The latest network analyser equipment will ensure that the electrical system runs continuously and at optimised rates. By measuring electrical parameters and status, analysing the quality of energy according to class A IEC 61000-4-30, and measuring differential current while also providing GPS synchronisation, downtime and production losses are minimised, efficiency is improved, and running and maintenance costs are optimised.
Power hungry cooling systems
All facilities have dynamic environments, making it difficult to manage thermal airflow. The challenge is to match the cooling delivered to a facility with the heat generated by the current IT load, all of which needs to be monitored.

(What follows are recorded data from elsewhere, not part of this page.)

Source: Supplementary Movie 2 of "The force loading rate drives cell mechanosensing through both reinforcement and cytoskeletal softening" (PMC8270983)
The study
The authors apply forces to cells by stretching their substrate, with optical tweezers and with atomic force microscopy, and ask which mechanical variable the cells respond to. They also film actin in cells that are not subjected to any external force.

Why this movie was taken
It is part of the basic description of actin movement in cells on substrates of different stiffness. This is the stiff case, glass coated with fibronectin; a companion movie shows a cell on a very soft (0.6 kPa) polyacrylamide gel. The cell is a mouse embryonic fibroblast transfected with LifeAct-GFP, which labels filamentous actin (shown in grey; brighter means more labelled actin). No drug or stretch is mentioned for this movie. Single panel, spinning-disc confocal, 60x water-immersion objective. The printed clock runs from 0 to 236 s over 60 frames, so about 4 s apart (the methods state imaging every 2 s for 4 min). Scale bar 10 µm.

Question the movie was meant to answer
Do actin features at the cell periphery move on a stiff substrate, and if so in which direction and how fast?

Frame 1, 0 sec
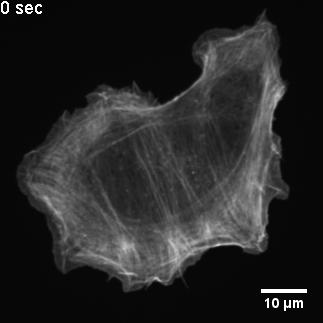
This fibroblast is gripping fibronectin-coated glass through integrins, and its actin cytoskeleton both pushes the edge out and pulls on those attachments. In fibroblasts generally, actin polymerising against the membrane drives thin lamellipodia, while polymerisation pressure and myosin II contraction carry the network back toward the cell centre as retrograde flow. Adhesions act as a clutch: proteins such as talin couple moving actin to integrins, so flow is slowed and force passes to the substrate. Glass barely yields, so tension should build quickly on each bond, and the balance between clutch slippage and reinforcement sets the flow speed. The movie asks whether peripheral actin moves here, which way and how fast, with no outside force applied.

The cell is already well spread, about 60 µm across, and looks contractile. LifeAct marks a dense peripheral band of bundles and arcs, with straight stress fibres crossing the sparser interior. Thick actin cables line the concave edges between protruding corners, as expected where a contractile cortex is strung between anchored sites, although adhesions and myosin are unlabelled. Faint, thin rims and short spikes outside the band are probably lamellipodia and filopodia, suggesting ongoing assembly. A single frame cannot show flow.

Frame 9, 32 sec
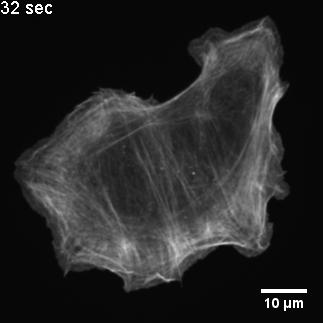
The fibroblast is adding actin at its edge while older peripheral actin slides inward and its load-bearing cables hold nearly still. At the lower corner beside the thick concave cable, a thin LifeAct-labelled sheet spreads about 1–1.5 µm in 32 s, and another fills the recess along the bottom edge up to the base of a spike. Such faint sheets fit branched, probably Arp2/3-driven networks pushing the membrane.

Behind the new bottom sheet, the bright ridge that first marked the edge moves about 0.8 µm inward (1.6 µm/min), so new actin appears outside a network that is moving back: retrograde flow. Along the upper-left margin the spiky fringe gives way to bundles parallel to the edge, and the outermost one moves about 1.2 µm inward (2.2 µm/min). The edge recedes with it, so flow and retraction are mixed there.

The concave cable shifts under 0.2 µm and the central stress fibres hold, as expected if adhesions on unyielding glass anchor their ends.

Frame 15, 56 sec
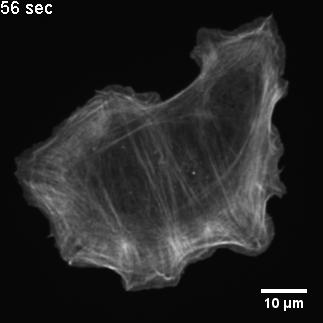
The fibroblast is switching neighbouring edge segments between protrusion and retraction, while peripheral actin keeps flowing inward beneath both. On the shoulder where the spiky fringe meets the concave cable, small folds seen from about 44 s open into thin, scalloped LifeAct-labelled sheets reaching 1–1.5 µm outward by 56 s. Branched assembly has probably overtaken the spikes there, and the bright folded edges suggest ruffles lifting where the sheet is poorly attached. The lower-left corner does the opposite: its pointed spike and rim pull back about 2–3 µm, leaving a bright actin spot at the tip, through local adhesion failure or stalled polymerisation. The lower-right corner rounds into a smooth lobe.

Along the bottom, the edge advances up to about 1 µm while the ridge behind it moves a further 0.5 µm inward (1.3 µm/min). These opposite motions cannot come from edge retraction. The outer bundle of the upper-left margin also continues inward, about 0.7 µm. The central stress fibres and concave cable barely move.

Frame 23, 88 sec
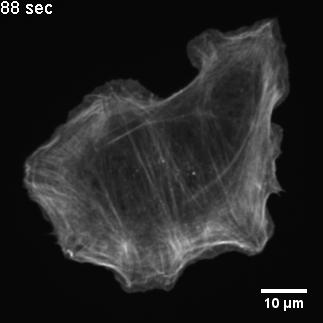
The fibroblast keeps redistributing its protrusive activity, and at the left corner retracting edge is being condensed into an actin arc. The thin sheet there pulls back about 2 µm (nearly 4 µm/min) and from about 72 s a bright, ragged LifeAct-labelled ridge gathers at the collapsed margin, just outside an older, parallel arc. This fits stalled assembly with lamellipodial actin compacted onto the network behind it, better than wholesale detachment.

On the upper-left shoulder the scalloped folds merge into a smooth dome about 1.5 µm further out, so those ruffles probably became a flatter lamellipodium. Thin sheet also fills out the upper-right flank, while the lower-right lobe shrinks.

Inward flow continues but slows along the bottom: the ridge moves 0.2–0.6 µm (roughly 0.4–1.1 µm/min) with sheet still outside it. The upper-left outer bundle moves about 0.8 µm.

The central stress fibres hold, but the oblique bundle below the shoulder draws its inner-left end back about 2 µm, and the long curved bundle on the right has drifted sideways toward the cell centre, about 1.2 µm since the start. Both suggest interior tension.

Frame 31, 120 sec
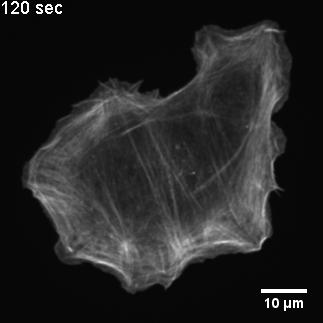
The fibroblast restarts protrusion at its left side while the arc left by the previous retraction moves inward, the clearest retrograde flow so far. At the left corner a faint LifeAct-labelled rim re-emerges from about 104 s, yet the bright ridge behind it travels 0.8–1.0 µm inward (1.4–2 µm/min). The lower-left corner re-protrudes a thin lobe from about 92 s, reaching 2–3 µm past its bright actin spot.

The shoulder dome proves short-lived, breaking up from about 100 s into a spiky fringe. Membrane draws back between the spikes, so branched assembly has probably stalled, leaving stiffer bundles such as filopodia or retraction fibres. At the upper-right tip a bright spike swings from pointing outward to lying across the flank, a pivoting bundle rather than inward flow.

The main central stress fibres hold, but two interior bundles withdraw along their length. The oblique one below the shoulder loses about 3–4 µm and its free end brightens, which favours contraction or recoil over simple disassembly. The inner end of the curved right-hand bundle retreats about 2 µm.

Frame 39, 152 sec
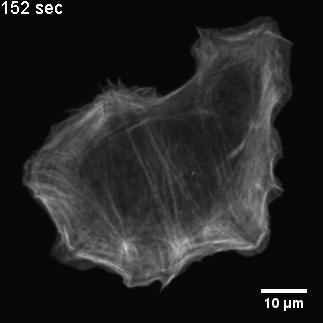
The fibroblast is losing one interior actin bundle by rapid shortening while its main central stress fibres stay in place. The inner end of the long curved bundle on the right draws back about 2 µm by 132 s, then runs along the bundle's own path at roughly 17–31 µm/min, about 10 µm in all by 152 s. The stub thickens and brightens, which favours contraction or elastic recoil after an anchor was lost over simple depolymerisation. A single elastic cable should recoil fastest at first; this gradual start suggests that attachments gave way in sequence or that myosin pulled, though neither is labelled. This is not peripheral retrograde flow. The oblique bundle below the shoulder shortens too, but slowly, about 1.5 µm.

At the lower-right corner a thin sheet emerges while the bright LifeAct-labelled rim behind it moves about 0.5 µm inward (1 µm/min). At the left corner the older arc also moves in 0.5–0.9 µm as the newer rim condenses into a second arc outside it. The lower-left lobe broadens, sheet webs the right-hand spike, and the upper-right spike keeps swinging.

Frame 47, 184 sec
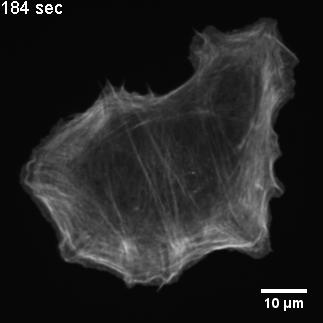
The fibroblast is again pairing outward assembly with inward actin movement at its corners, now more clearly. At the lower-right corner the thin sheet advances another 1–1.5 µm while the bright LifeAct-labelled rim behind it shifts about 0.5 µm inward (0.9 µm/min). At the left corner both parallel arcs move inward, the newer by about 0.4 µm and the older by 0.6 µm (0.8–1.1 µm/min), as a faint sheet emerges beyond them. Opposite motions at two sites favour retrograde flow over edge retraction or a single folding ruffle.

Protrusions elsewhere stay short-lived: the lower-left lobe collapses by about 1–1.5 µm, its margin brightening into a rim, and the remaining shoulder folds give way to isolated spikes. A new sheet webs the spike at the concave cable's upper end, and the upper-right spike keeps swinging.

The recoiling interior bundle shortens another 2 µm or so by about 160 s, then brakes sharply to roughly 3 µm/min as its stub fades into the flank. Braking fits spent tension or a remaining attachment, with disassembly possibly contributing. The main central stress fibres hold.

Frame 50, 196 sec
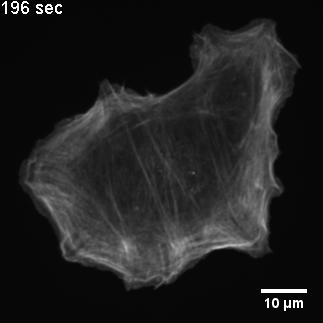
The fibroblast is rebuilding thin sheets where spikes had been left behind, and the lower edge again pairs assembly with inward actin movement. At the bottom corner the LifeAct-labelled sheet widens by about 0.8 µm, while the wavy actin ridge behind it shifts roughly 0.3 µm inward (about 1–2 µm/min, uncertain over 12 s). That fits new filaments being added at the membrane as the older network slides rearward.

On the shoulder, faint sheet webs the leftmost spikes into a pointed lobe as the spike nearest the concave cable shortens, so branched assembly probably restarts between surviving bundles. A faint sheet also broadens at the left corner, but the lower-right lobe narrows at its side to a point, with no clear further inward shift of its rim.

The stub of the recoiling interior bundle has nearly stopped and its contrast halves. The whole cell dims by about 9% over the same seconds, probably a small focus change, so only part of that fading can be disassembly. The main stress fibres still hold.

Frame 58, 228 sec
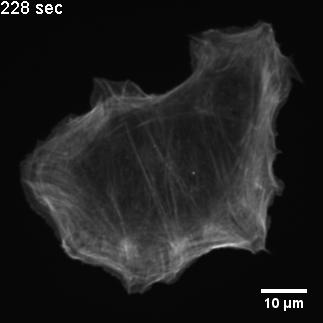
The fibroblast is rebuilding its shoulder lamellipodium across surviving spikes, while inward flow continues at every corner whether the edge there advances or retracts. Faint LifeAct-labelled sheet now spans the splayed spikes and reaches 1–2 µm further out, supporting renewed, probably branched assembly between older bundles. At the bottom corner the lobe extends about 1 µm, the neighbouring spike sweeping in about 3 µm to become its border, as the ridge behind moves 0.3–0.5 µm inward (0.6–0.9 µm/min). The left corner's parallel arcs drift inward by a similar amount with thin sheet outside them.

At the lower-right corner the sheet shrinks to a narrow spike, yet the rim behind it still moves in about 0.5 µm (1 µm/min), the same pace as when the sheet was growing. The rim closing the lower-left loop moves about 1 µm inward along with its edge, so flow and retraction are mixed there. The upper-right spike sweeps about 3 µm further along the flank.

The main stress fibres hold, but one of two fibres converging near the lower-left margin fades without visible recoil, through gradual disassembly or focus change.

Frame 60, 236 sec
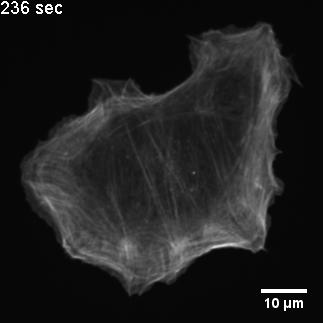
The fibroblast ends the recording still remodelling its edge by submicron steps in these 8 s. On the shoulder, the LifeAct-labelled sheet draws in beside the spike nearest the concave cable, sharpening a rounded lobe into a point, while the sheet between the other spikes holds. The bottom corner's lobe narrows between its two bordering spikes but still reaches about 0.5 µm further out, and the lower-right spike shortens by about 0.7 µm. The central stress fibres and lower concave bundle hold, and no new inward displacement can be separated from noise over this interval.

Across the movie, peripheral ridges and arcs moved inward at about 0.4–2.2 µm/min (7–37 nm/s) around most of the convex margin, through advance and retraction alike, while concave cables and central stress fibres crept far less. Continuous retrograde flow is the likeliest reading, probably from polymerisation and myosin pulling against adhesions on glass. In other cells, actin passes over adhesions at a similar 10–50 nm/s (PMC10733299). This movie alone cannot show how stiffness sets the speed.

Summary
This fibroblast combines a tension-bearing actin framework, probably anchored at integrin adhesions, with a margin where new actin is added outside a network that keeps flowing inward. Through 236 s the main central stress fibres and concave cables largely keep their positions, while LifeAct-labelled sheets a few micrometres wide come and go around them and total cell area stays constant within about 1%. On the shoulder, scalloped sheets open by 56 s, merge into a dome by 88 s, break into spikes from about 100 s, and are rebuilt between those spikes by 228 s. The left corner retracts by about 88 s, condensing actin into an arc; a second arc forms outside it by 152 s, and both move inward while thin sheet re-emerges beyond them. Ridges at the bottom, lower-right and upper-left margins move inward in the same way. Inside the cell, a curved bundle on the right drifts sideways for two minutes, shortens rapidly between about 120 and 160 s, and has faded by 236 s; an oblique bundle below the shoulder withdraws more slowly. Adhesions, myosin and forces are unlabelled, so the clutch mechanism is inferred.

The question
Yes. On fibronectin-coated glass, peripheral actin features move toward the cell centre around most of the convex margin, throughout the recording. Single ridges moved at about 0.4–2.2 µm/min (7–37 nm/s), and the longest-lived averaged 0.7–1.4 µm/min (11–23 nm/s) at the left, bottom, lower-right and upper-left margins. Concave cables and the upper edge ridge moved only 0.2–0.3 µm/min. The best evidence is where edge and ridge move oppositely: the bottom edge (0–56 s), left corner (104–228 s) and lower-right corner (132–184 s). The lower-right rim kept about 1 µm/min whether its sheet grew or shrank, so edge retraction does not explain it. Motion converges from opposite sides, so stage drift does not either. Elsewhere, actin moves over adhesions at 10–50 nm/s (PMC10733299), and flow in fibroblast lamellae is slower than in lamellipodia (PMC2535565). Movement within the faint outer sheets was not resolved, so faster flow there may be missed. One cell on glass cannot show stiffness dependence.

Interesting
1. The curved right-hand bundle drifted about 2 µm sideways toward the centre, then shortened about 12 µm, accelerating to roughly 30 µm/min before braking sharply near 160 s, its stub thickened. This could be recoil or contraction after anchors failed in sequence. I am moderately confident, since focus change or disassembly could contribute. Laser-cut stress fibres are commonly fitted as viscoelastic cables (PMC4559901), which recoil fastest at first; cutting similar bundles with and without blebbistatin, with labelled myosin and z-stacks, would show whether the slow start needs myosin.

2. The spike at the upper right swept several micrometres along the flank from about 92 to 236 s. Pivoting about a basal attachment, or sideways drift of an oblique bundle carried by retrograde flow, could cause this; lateral drift of filopodia in flowing lamellipodia is known (PMC7296148). The sweep is clear, but its cause is uncertain. Sparse actin speckles with an adhesion marker would distinguish them.

3. The left corner laid down two parallel arcs, each gathering at the margin between spells of sheet growth and then moving inward. Stalled protrusion may turn lamellipodial actin into lamellar arcs. I am confident of the sequence, but not of the mechanism. Imaging Arp2/3 and myosin II, then adding CK-666 or blebbistatin, would show whether arcs need branched assembly or contraction.

With the benefit of hindsight, preventive maintenance would be top of all of our agendas when it comes to data centre resilience
Socomec’s ATyS automatic transfer switches enhance power availability and simplify the electrical architecture, ensuring standby and alternate power availability. Fully certified to BS EN 60947-6-1, the ATyS family provides a manufacturer-built, fully programmable ATS that can be integrated into the data centre management system via serial communication. When fitted with a maintenance bypass, the ATS can be commissioned, tested and inspected with no downtime for the mechanical loads they typically serve.
Often mistakenly overlooked in favour of circuit breakers, fuses provide a compact protection solution for low current (~32A) loads fed from a busbar or PDU with a high prospective short-circuit current. As energy efficiency is improved by reducing the distance and impedance between transformer and final load, prospective short circuits can approach 100kA.
For very large switchboards, there is the added security of short circuit and heat rise testing by Tesla lab (12,000 A AC three phase and 6,000 A AC three phase and DC) – an independent lab specialising in testing of LV components, switchgear and switchgear assemblies.
When did you last inspect your critical power system?
With the benefit of hindsight, preventive maintenance would be top of all of our agendas when it comes to data centre resilience. A comprehensive preventive maintenance programme will optimise operating efficiency.
Mechanical, electrical and battery inspections are carried out along with environmental checks. Equipment cleaning and dust removal is undertaken, and electronics testing programmes and software updates are completed. With a detailed maintenance programme and report, it is possible to increase resilience and reliability.